WHAT THE TASK ASKS. Please copy out each line of the entries in which "vigilance" appears.

PROVIDED ENTRIES.
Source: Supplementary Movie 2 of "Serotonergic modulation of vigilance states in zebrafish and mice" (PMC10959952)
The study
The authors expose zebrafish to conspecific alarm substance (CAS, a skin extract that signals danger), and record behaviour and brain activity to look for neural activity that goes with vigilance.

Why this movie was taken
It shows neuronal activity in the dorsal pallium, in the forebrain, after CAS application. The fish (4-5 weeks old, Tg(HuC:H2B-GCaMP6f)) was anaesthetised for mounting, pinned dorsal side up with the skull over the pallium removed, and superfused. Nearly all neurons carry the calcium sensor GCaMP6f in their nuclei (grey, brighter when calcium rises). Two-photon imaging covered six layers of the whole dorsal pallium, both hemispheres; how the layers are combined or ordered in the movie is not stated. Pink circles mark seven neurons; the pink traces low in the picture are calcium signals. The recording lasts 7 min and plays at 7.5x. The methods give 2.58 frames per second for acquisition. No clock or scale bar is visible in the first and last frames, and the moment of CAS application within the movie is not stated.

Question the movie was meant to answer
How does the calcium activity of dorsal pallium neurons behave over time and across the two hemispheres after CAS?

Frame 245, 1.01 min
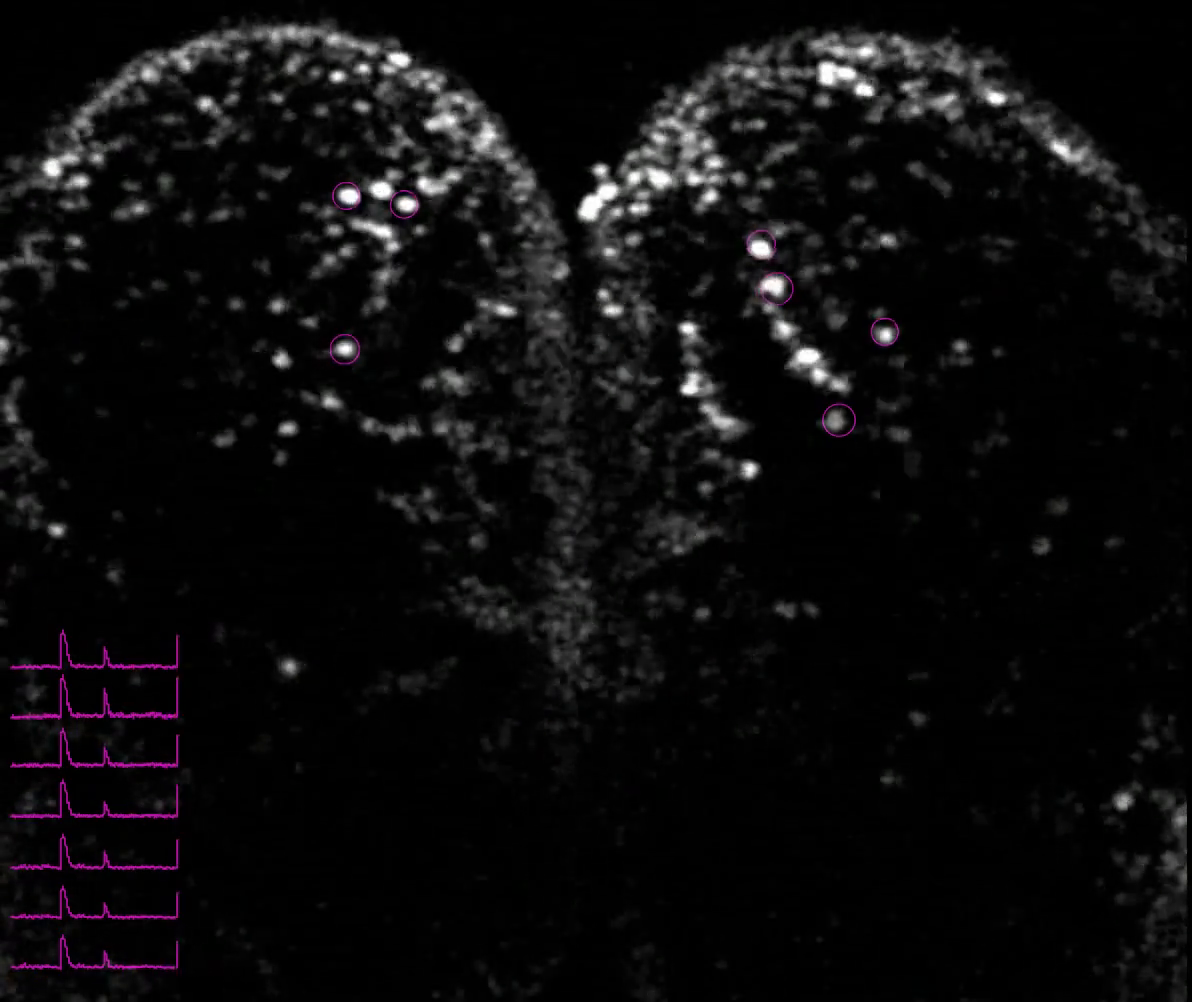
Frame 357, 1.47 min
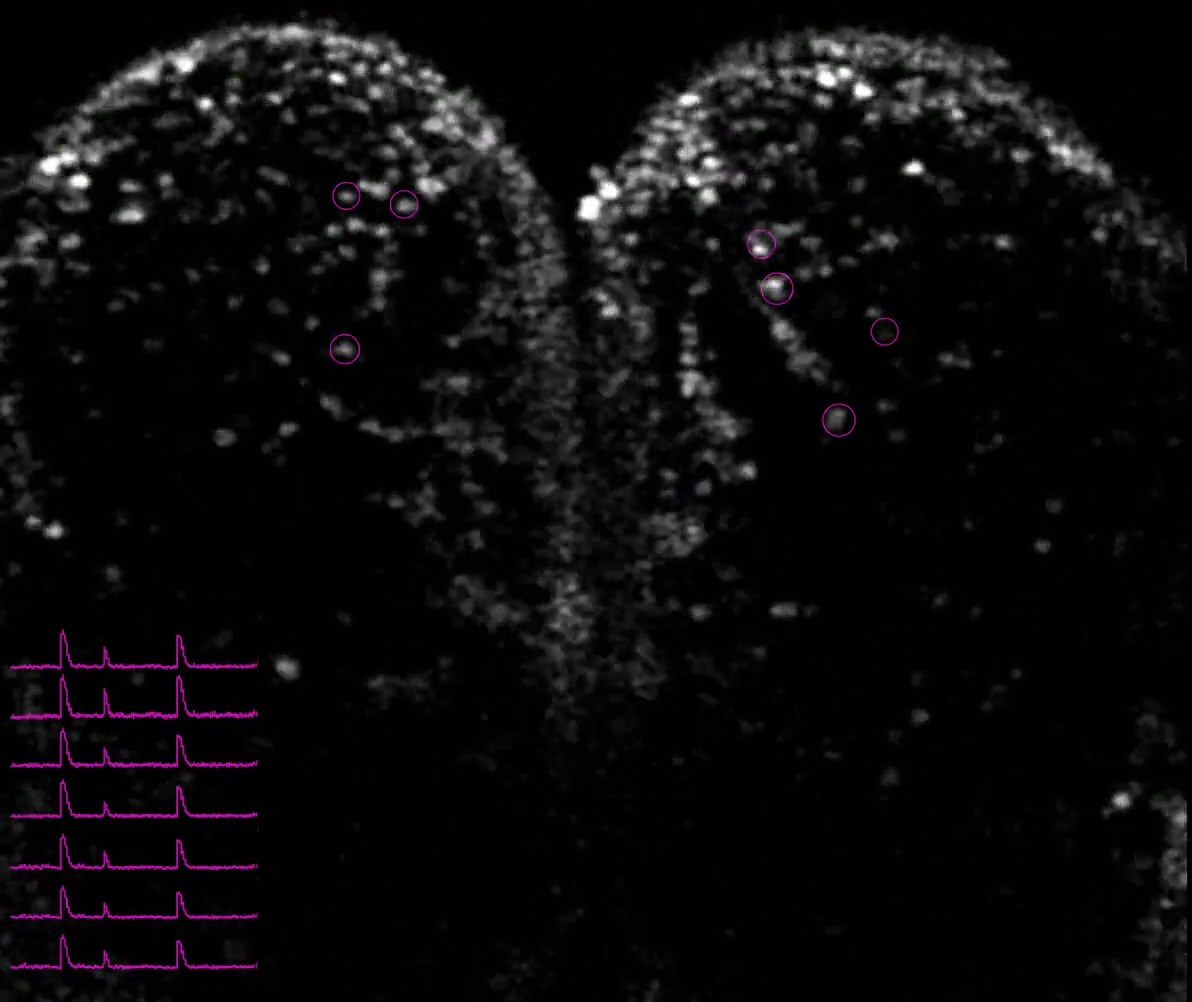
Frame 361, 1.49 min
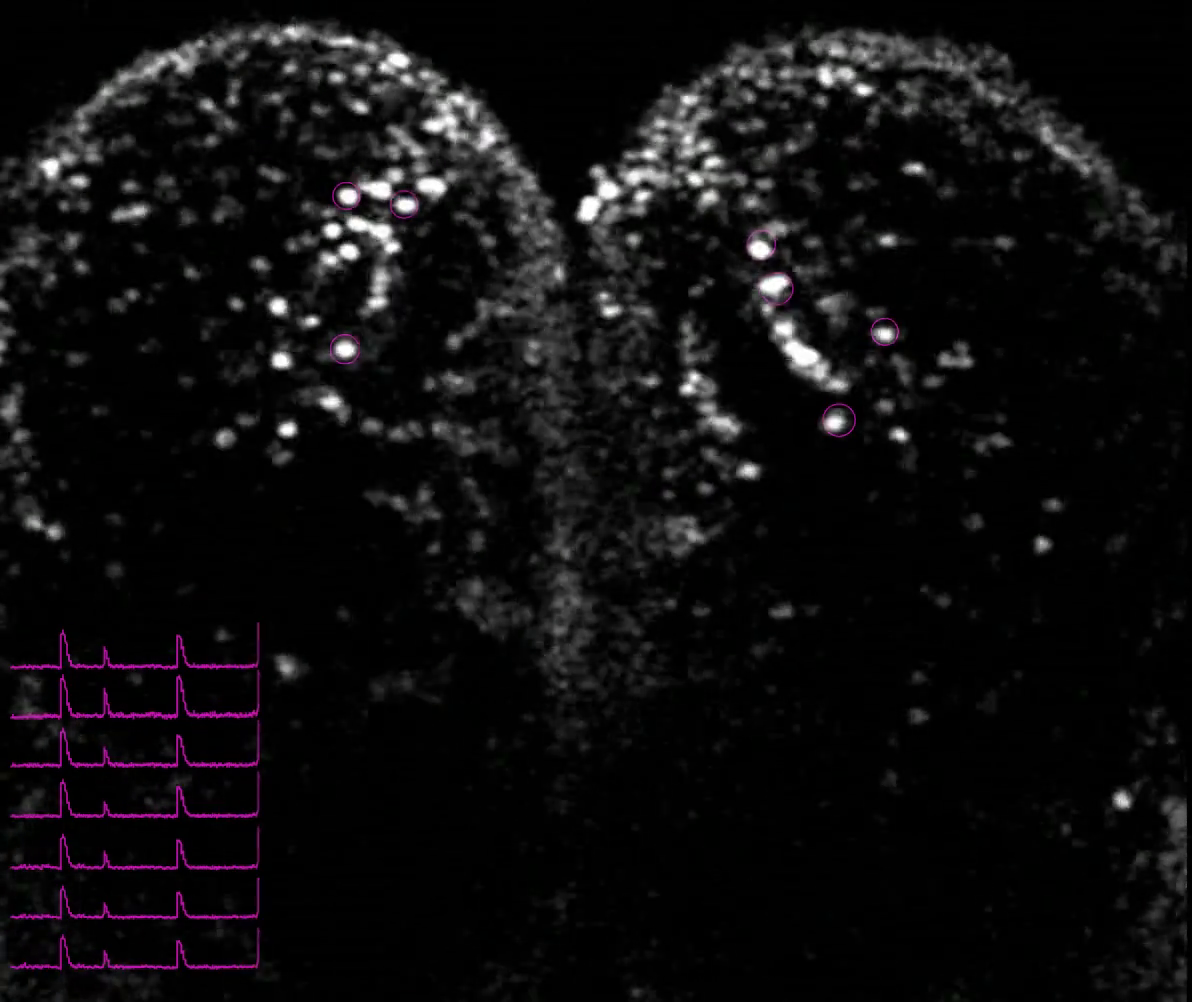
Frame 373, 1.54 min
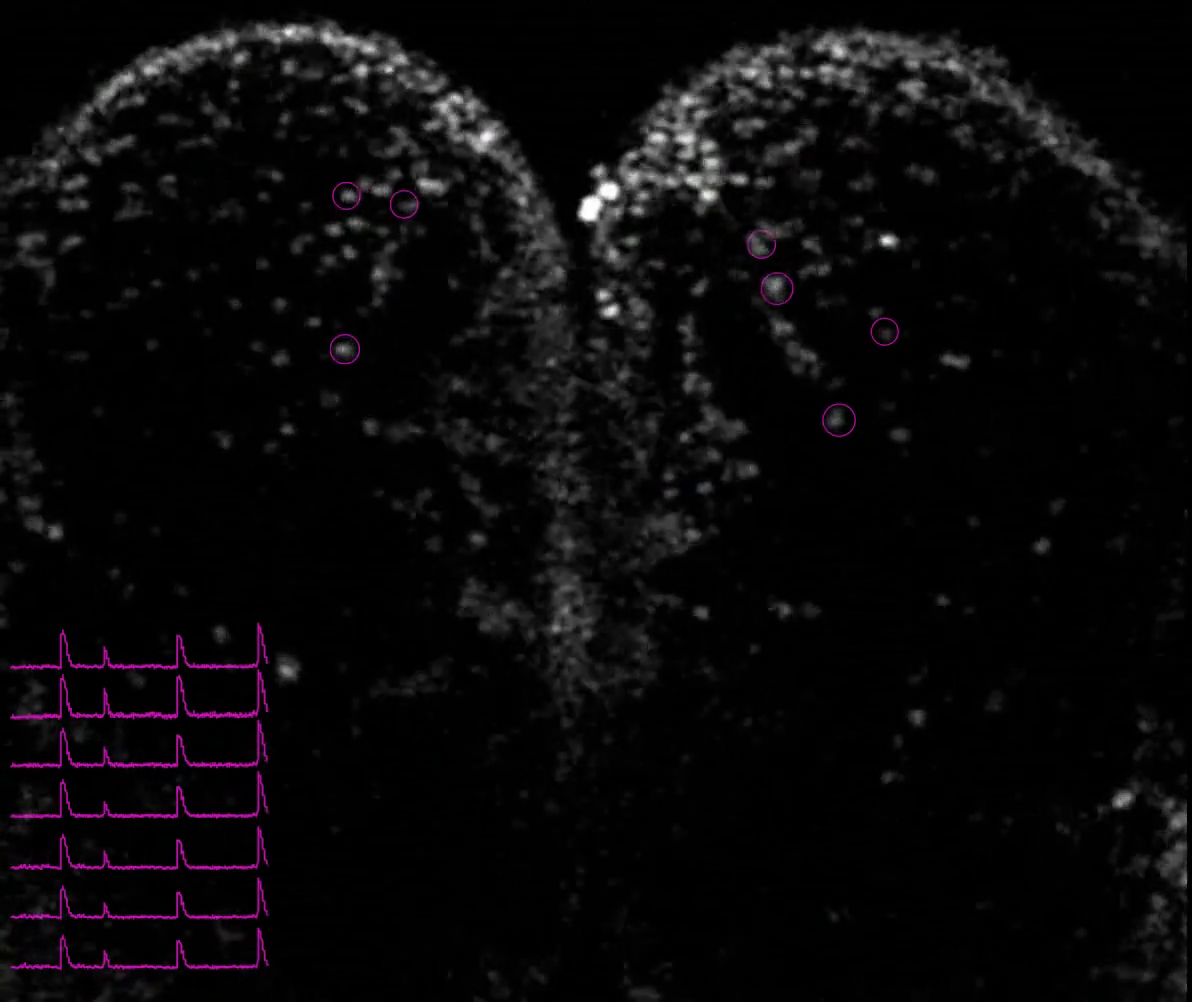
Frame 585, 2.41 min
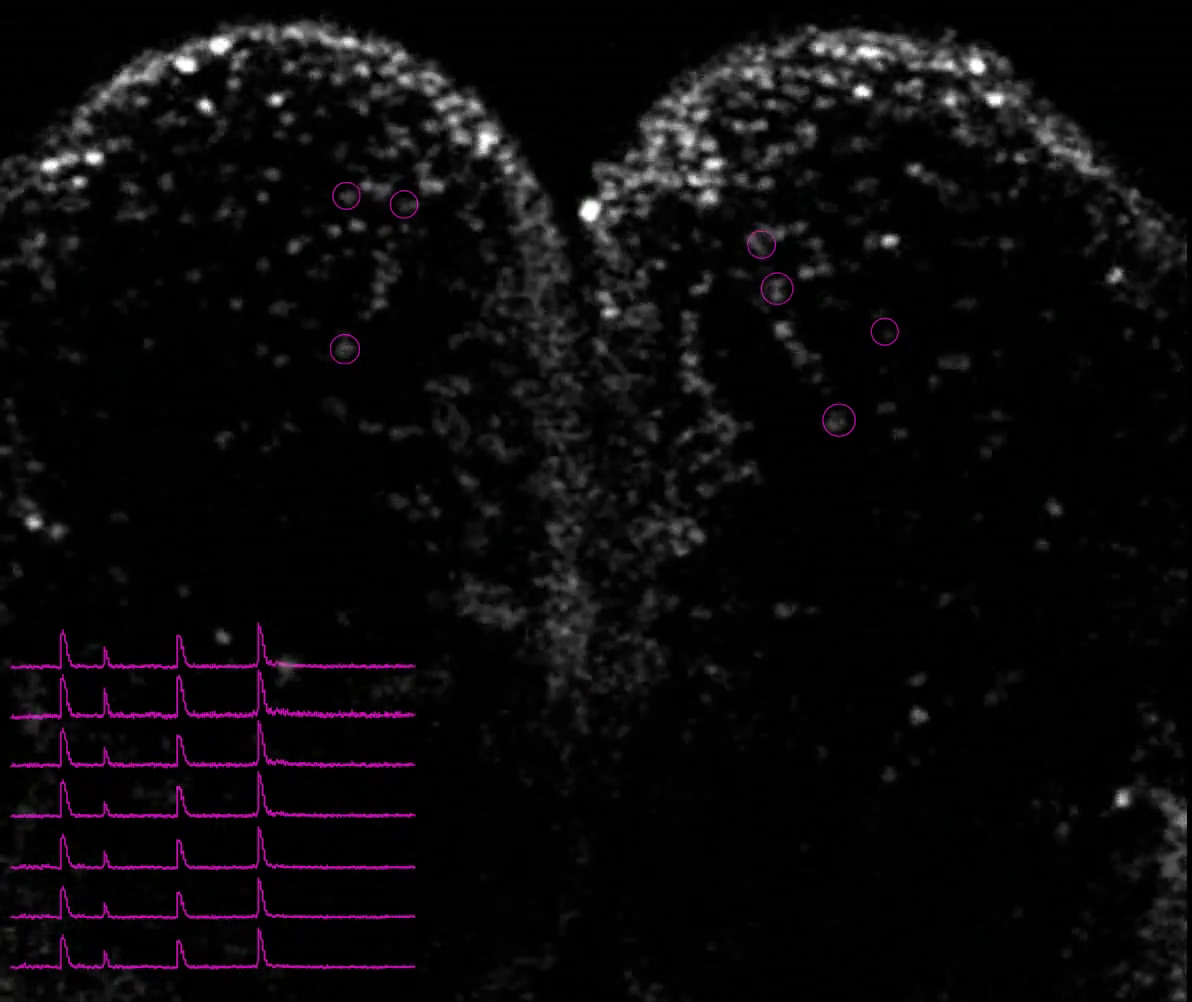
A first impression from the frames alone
Bursts recruit more neurons over the recording while core trace height plateaus and bursts become rarer. At 1.00 min the burst involves the circled cells and a few neighbours. At 1.49 and 2.71 min it covers clearly more cells, and at 5.55 min it is the widest and brightest seen, reaching many cells up to the medial rim. The sixth burst (4.16 min) spreads less than the fifth, so growth is not strictly monotonic. Trace heights barely change after the fourth burst. Spread and core response are therefore separate variables. Inference: the outer network may become easier to recruit (potentiation, falling inhibition, a kindling-like process) while the trigger becomes rarer. The eighth burst at 6.73 min then collapses to a few cells, so the trend is not simple.

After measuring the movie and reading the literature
Alarm-evoked bursts vary widely in neuron number
In one zebrafish forebrain after an alarm chemical, eight synchronous bursts drew in very different numbers of neurons (18 to 366 of 663 measured) without growing steadily over time, and the source paper already plots what appear to be the same eight events for 30 chosen neurons.

After alarm substance, neurons of the zebrafish dorsal pallium light up together in brief bursts. The first reader proposed that bursts spread to more cells over seven minutes while the core levels off, and suggested a kindling-like process. Cause cannot be tested here: there is one fish, no raw layers, no control imaging movie, and no measure of inhibition, synaptic strength or serotonin.

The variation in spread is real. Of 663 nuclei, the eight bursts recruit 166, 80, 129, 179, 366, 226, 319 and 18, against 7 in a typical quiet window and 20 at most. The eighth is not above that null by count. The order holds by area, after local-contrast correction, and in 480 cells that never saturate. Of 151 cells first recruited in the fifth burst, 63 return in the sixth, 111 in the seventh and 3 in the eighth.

RESULT.
Source: Supplementary Movie 2 of "Serotonergic modulation of vigilance states in zebrafish and mice" (PMC10959952)
The authors expose zebrafish to conspecific alarm substance (CAS, a skin extract that signals danger), and record behaviour and brain activity to look for neural activity that goes with vigilance.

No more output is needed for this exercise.